The following report outlines a case of newly diagnosed adult-onset Still’s disease (AOSD) complicated by macrophage activation syndrome (MAS) in a previously healthy and active 32-year-old man who had emigrated from Africa to the U.S.
A man with no prior medical history presented with acute-onset polyarthritis, fevers and fatigue that began one month previously. He had been seen in the emergency department several times and had multiple visits to his primary care doctor, who also noted elevated inflammatory markers.
In addition to the arthritis, he had developed a transient, diffuse rash and gross hematuria one week earlier. A review of systems also revealed sore throat, cough, pleuritic chest pain, muscle weakness, and an inability to walk. His symptoms were not relieved by ibuprofen.
On physical exam, the patient appeared ill, in mild distress and was sitting in a wheelchair. The patient had active synovitis, with notable red, hot, swollen joints in his fingers, knees, ankles and wrists. He had difficulty making a fist with both hands. The patient was prescribed 60 mg of prednisone daily and instructed to follow up in one week to review the results of his laboratory tests.
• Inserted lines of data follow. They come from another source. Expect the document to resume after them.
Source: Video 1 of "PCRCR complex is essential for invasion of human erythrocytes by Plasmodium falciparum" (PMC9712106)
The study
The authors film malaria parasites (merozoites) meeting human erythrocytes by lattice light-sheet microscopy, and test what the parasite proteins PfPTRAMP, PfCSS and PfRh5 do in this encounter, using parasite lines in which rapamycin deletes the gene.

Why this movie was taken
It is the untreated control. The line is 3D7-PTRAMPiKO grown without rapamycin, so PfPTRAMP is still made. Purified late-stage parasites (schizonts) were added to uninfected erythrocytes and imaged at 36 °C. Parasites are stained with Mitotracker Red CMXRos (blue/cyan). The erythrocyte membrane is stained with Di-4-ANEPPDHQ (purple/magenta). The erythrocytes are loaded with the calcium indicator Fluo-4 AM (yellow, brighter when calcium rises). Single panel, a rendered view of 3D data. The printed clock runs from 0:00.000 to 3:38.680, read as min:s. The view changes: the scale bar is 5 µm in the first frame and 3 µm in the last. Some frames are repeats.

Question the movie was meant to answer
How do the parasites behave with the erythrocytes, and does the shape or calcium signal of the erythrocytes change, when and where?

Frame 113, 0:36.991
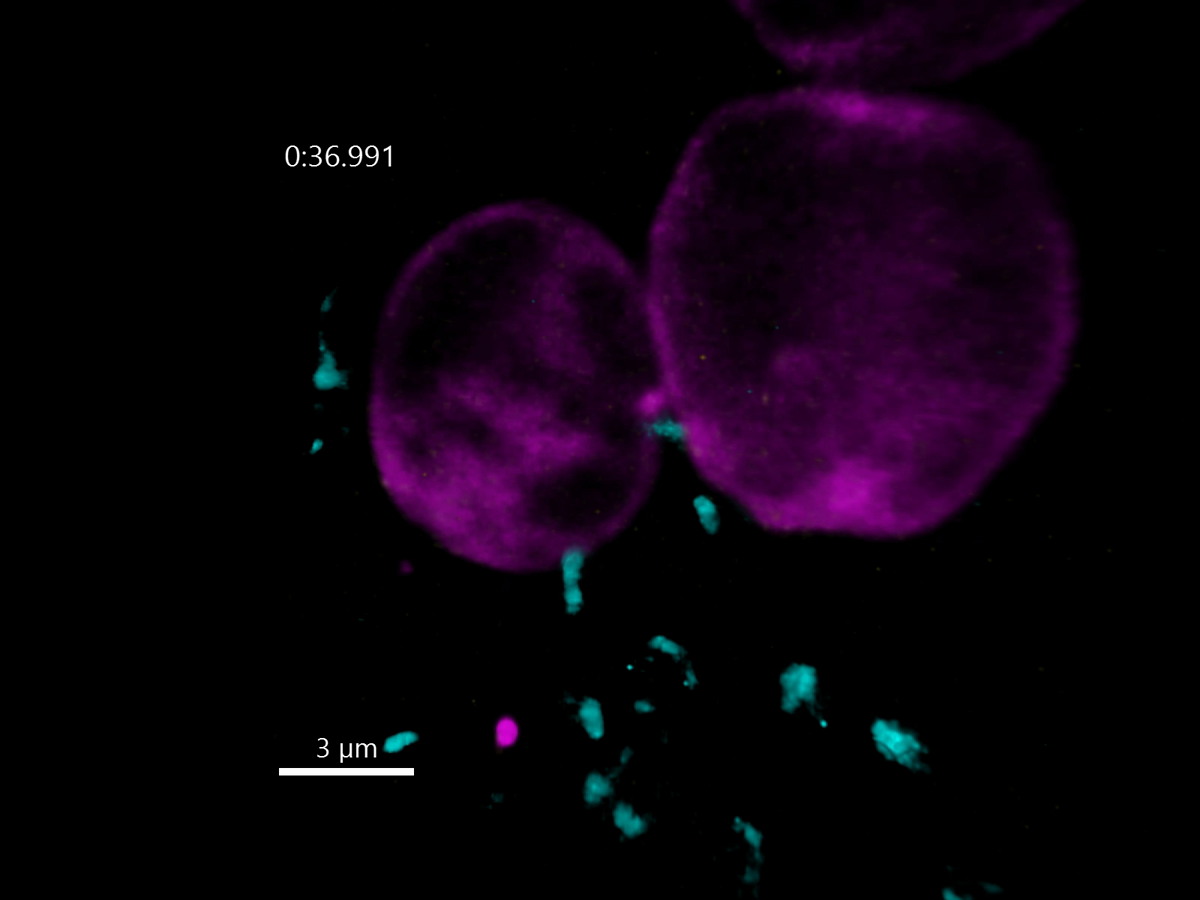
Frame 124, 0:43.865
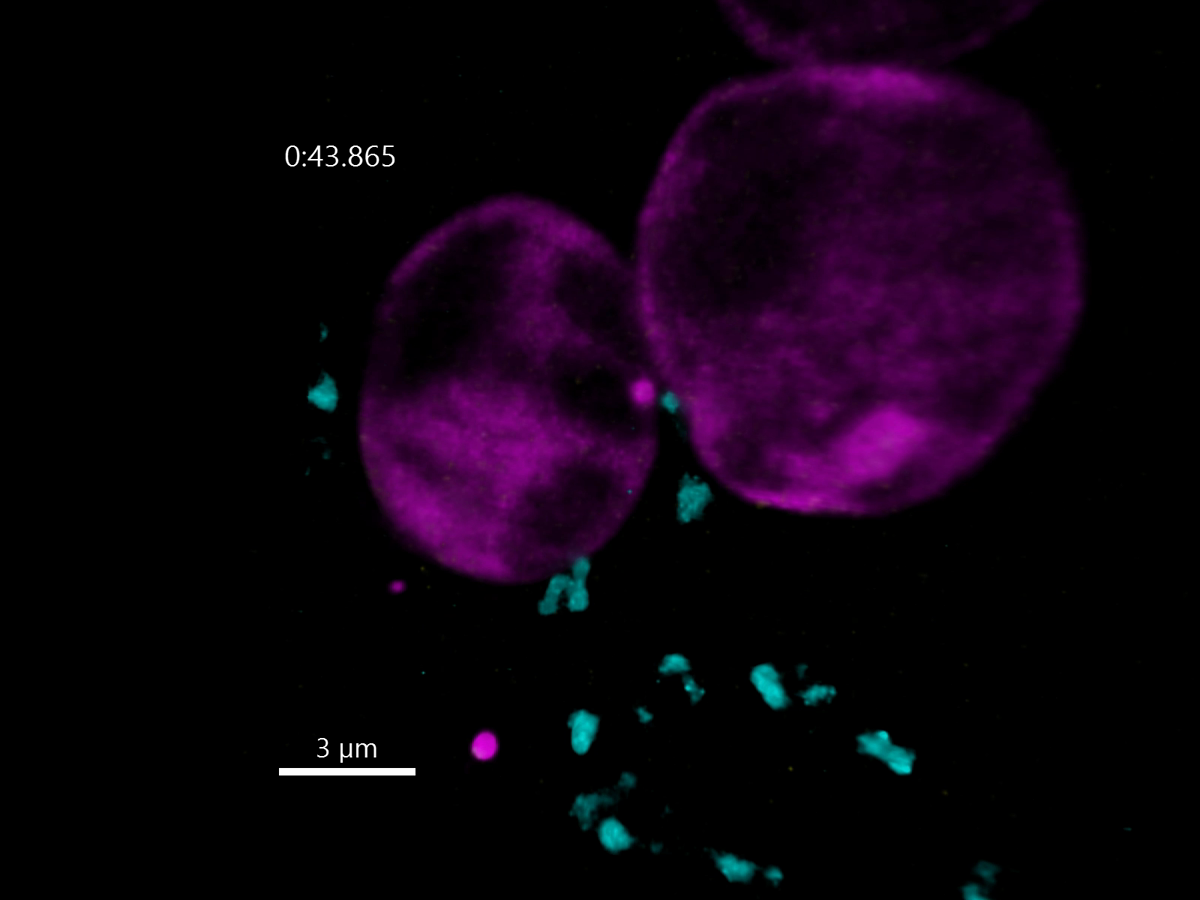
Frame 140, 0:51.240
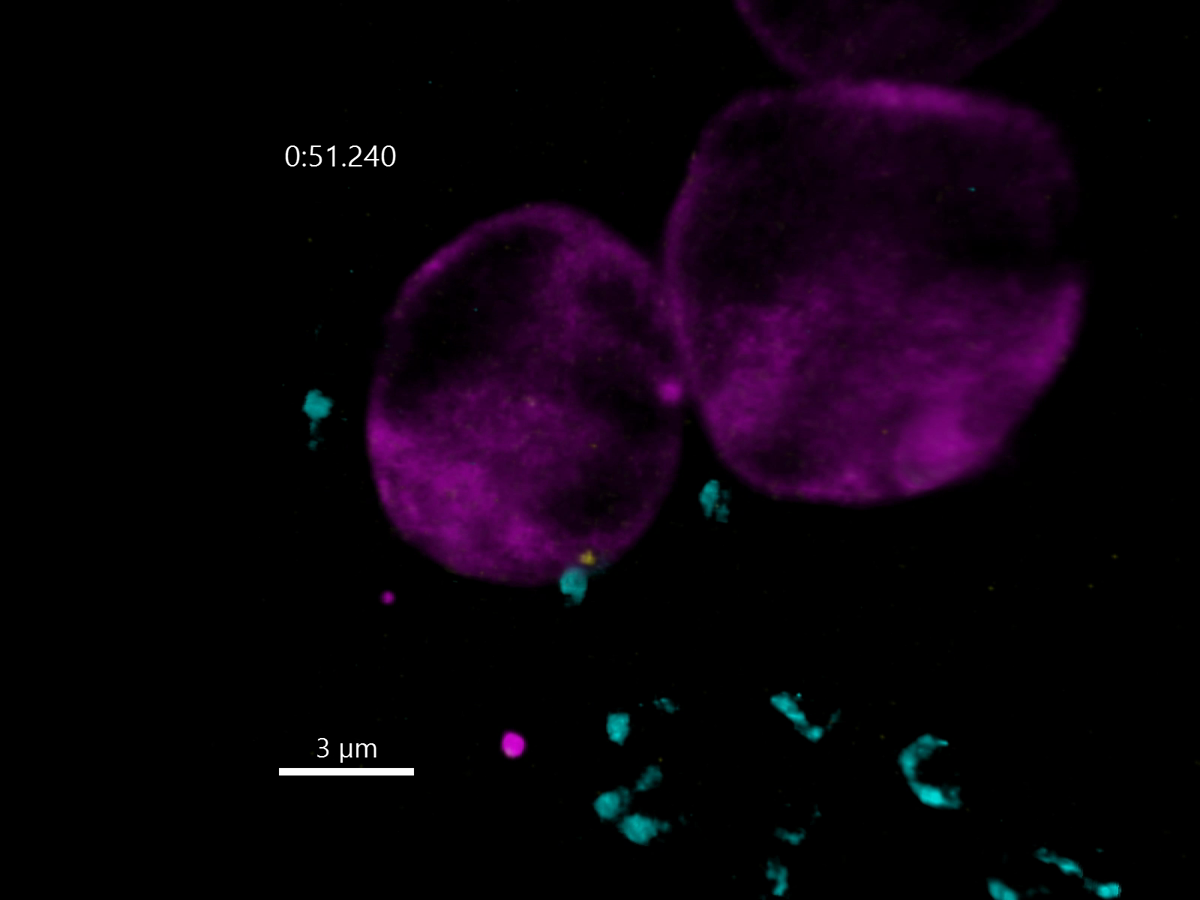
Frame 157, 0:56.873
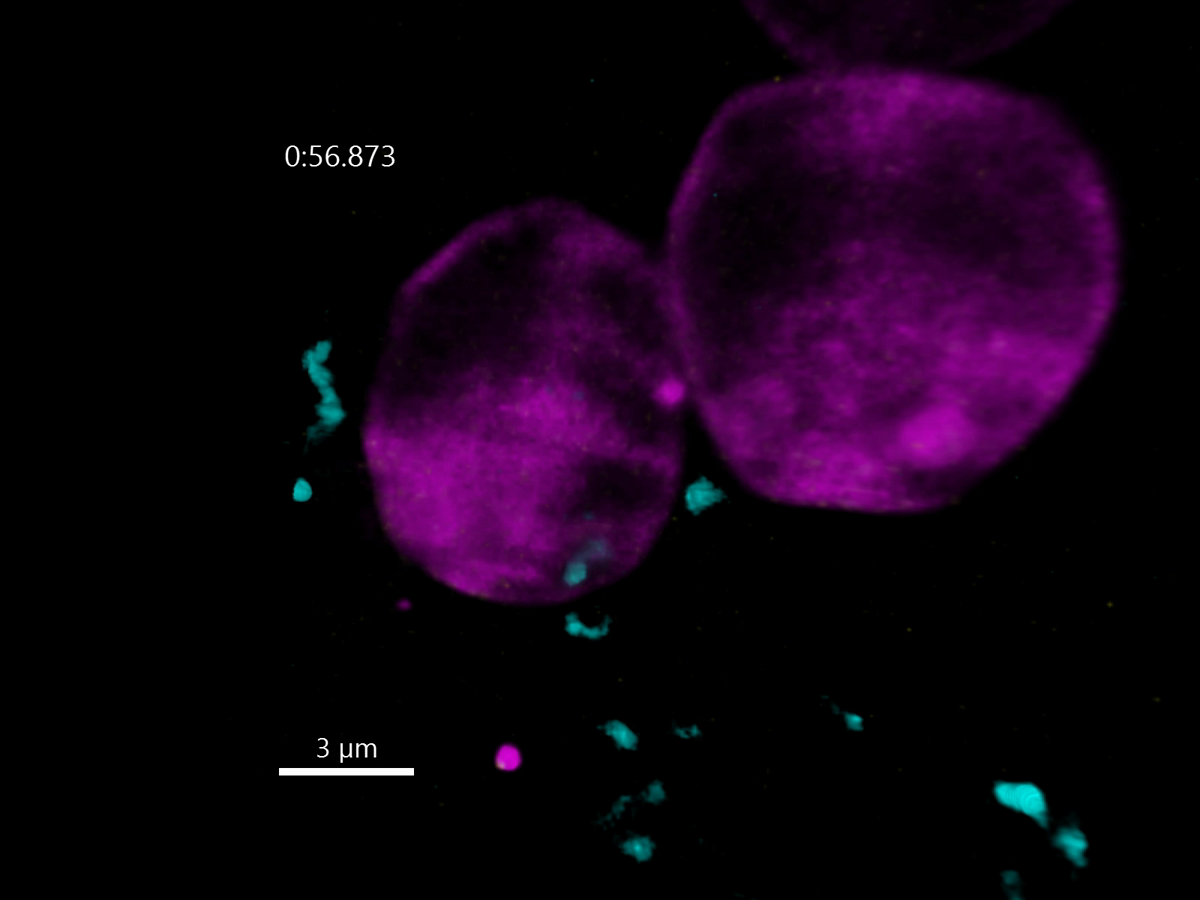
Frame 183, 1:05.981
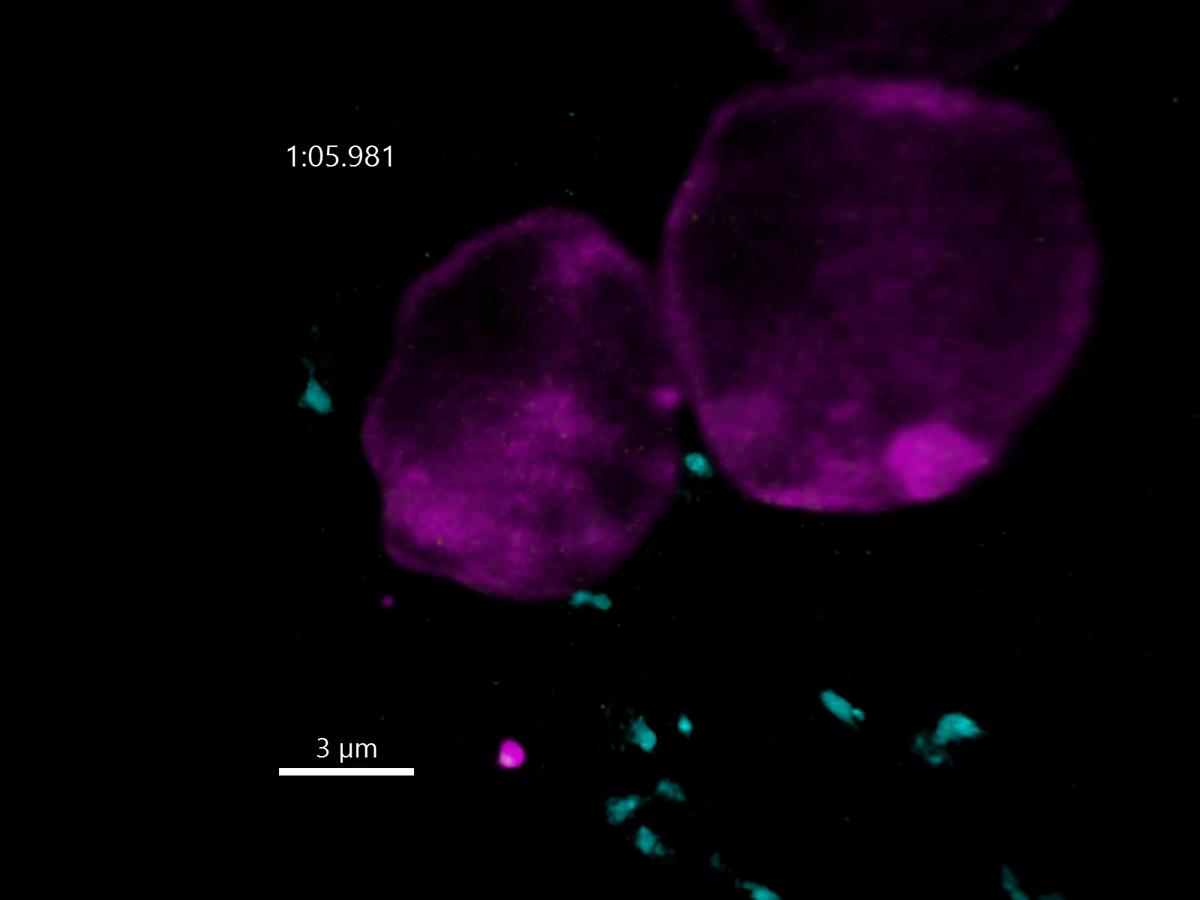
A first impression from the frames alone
A merozoite may briefly engage the unwatched far side of the larger erythrocyte just before that edge deforms. Frames: near 47 s (frame 129) a small dim Mitotracker body lies just inside the upper far flank of the larger cell. In the same volume the rim beside it carries a new bright membrane spot, still there near 50 s. By 51-53 s the far outline is angular and partly lost, and by 57 s it has rounded out again. My notes put this excursion down to recoil with no parasite present, so this body was missed. Knowledge: merozoites bend the membrane seconds before a calcium step, and crenation follows internalisation after about half a minute. Inference: a parasite above or below the cell may have pushed on it here. It could even be the parasite that triggered this host, since polygonal shape near 83 s comes about 36 s later. The body is seen in about one volume, so chance overlap in depth is a serious alternative.

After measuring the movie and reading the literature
A brief parasite sighting beside a dented cell
A parasite-like body appears over the far side of the larger red cell in one 3D snapshot, and that side is briefly notched two snapshots later, but the film cannot show that they touched, and another parasite is a likelier reason for the cell turning spiky.

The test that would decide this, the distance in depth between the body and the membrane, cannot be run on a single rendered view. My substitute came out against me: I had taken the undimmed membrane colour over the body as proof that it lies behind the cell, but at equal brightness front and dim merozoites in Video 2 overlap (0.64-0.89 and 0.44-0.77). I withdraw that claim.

Laboratory results: elevated AST 170 U/L (normal range: 17–59 U/L), ALT 135 U/L (normal range: 0–57 U/L), albumin 3.2 g/dL (normal range: 3.5–5.0 g/dL) white blood cell count 23.2K/mcL (normal range: 4.5–11K/mcL) with 96% polymorphonuclear neutrophils (PMN), erythrocyte sedimentation rate (ESR) 37 mm/hr (normal range: 0–15 mm/hr), C-reactive protein (CRP) 328.2 mg/L (normal range <10 mg/L). Most notably, ferritin was significantly elevated at 20,853.3 ng/mL (normal range: 3.8–10.6 ng/mL).
Due to these markedly abnormal lab results and lack of improvement with high-dose glucocorticoids, the patient was directly admitted to the hospital for further evaluation. Specialists in infectious disease, rheumatology, oncology and orthopedic surgery followed this patient during his hospitalization.
Extensive infectious disease testing was performed, ruling out SARS-CoV-2, hepatitis B, hepatitis C, HIV, cytomegalovirus, Epstein-Barr virus, parvovirus B-19, influenza, malaria, histoplasmosis and tuberculosis. Blood and urine cultures were negative. Uric acid levels, rheumatoid factor and antistreptolysin O antibodies were within normal limits. Chest X-ray, computed tomography (CT) of the chest, abdomen and pelvis, and magnetic resonance imaging (MRI) of the cervical, thoracic and lumbar spine revealed no acute pathology, signs of infection or masses. Transthoracic echocardiogram was negative for valvular vegetation.
On hospital day 3, synovial fluid analysis of the left knee revealed some calcium pyrophosphate crystals.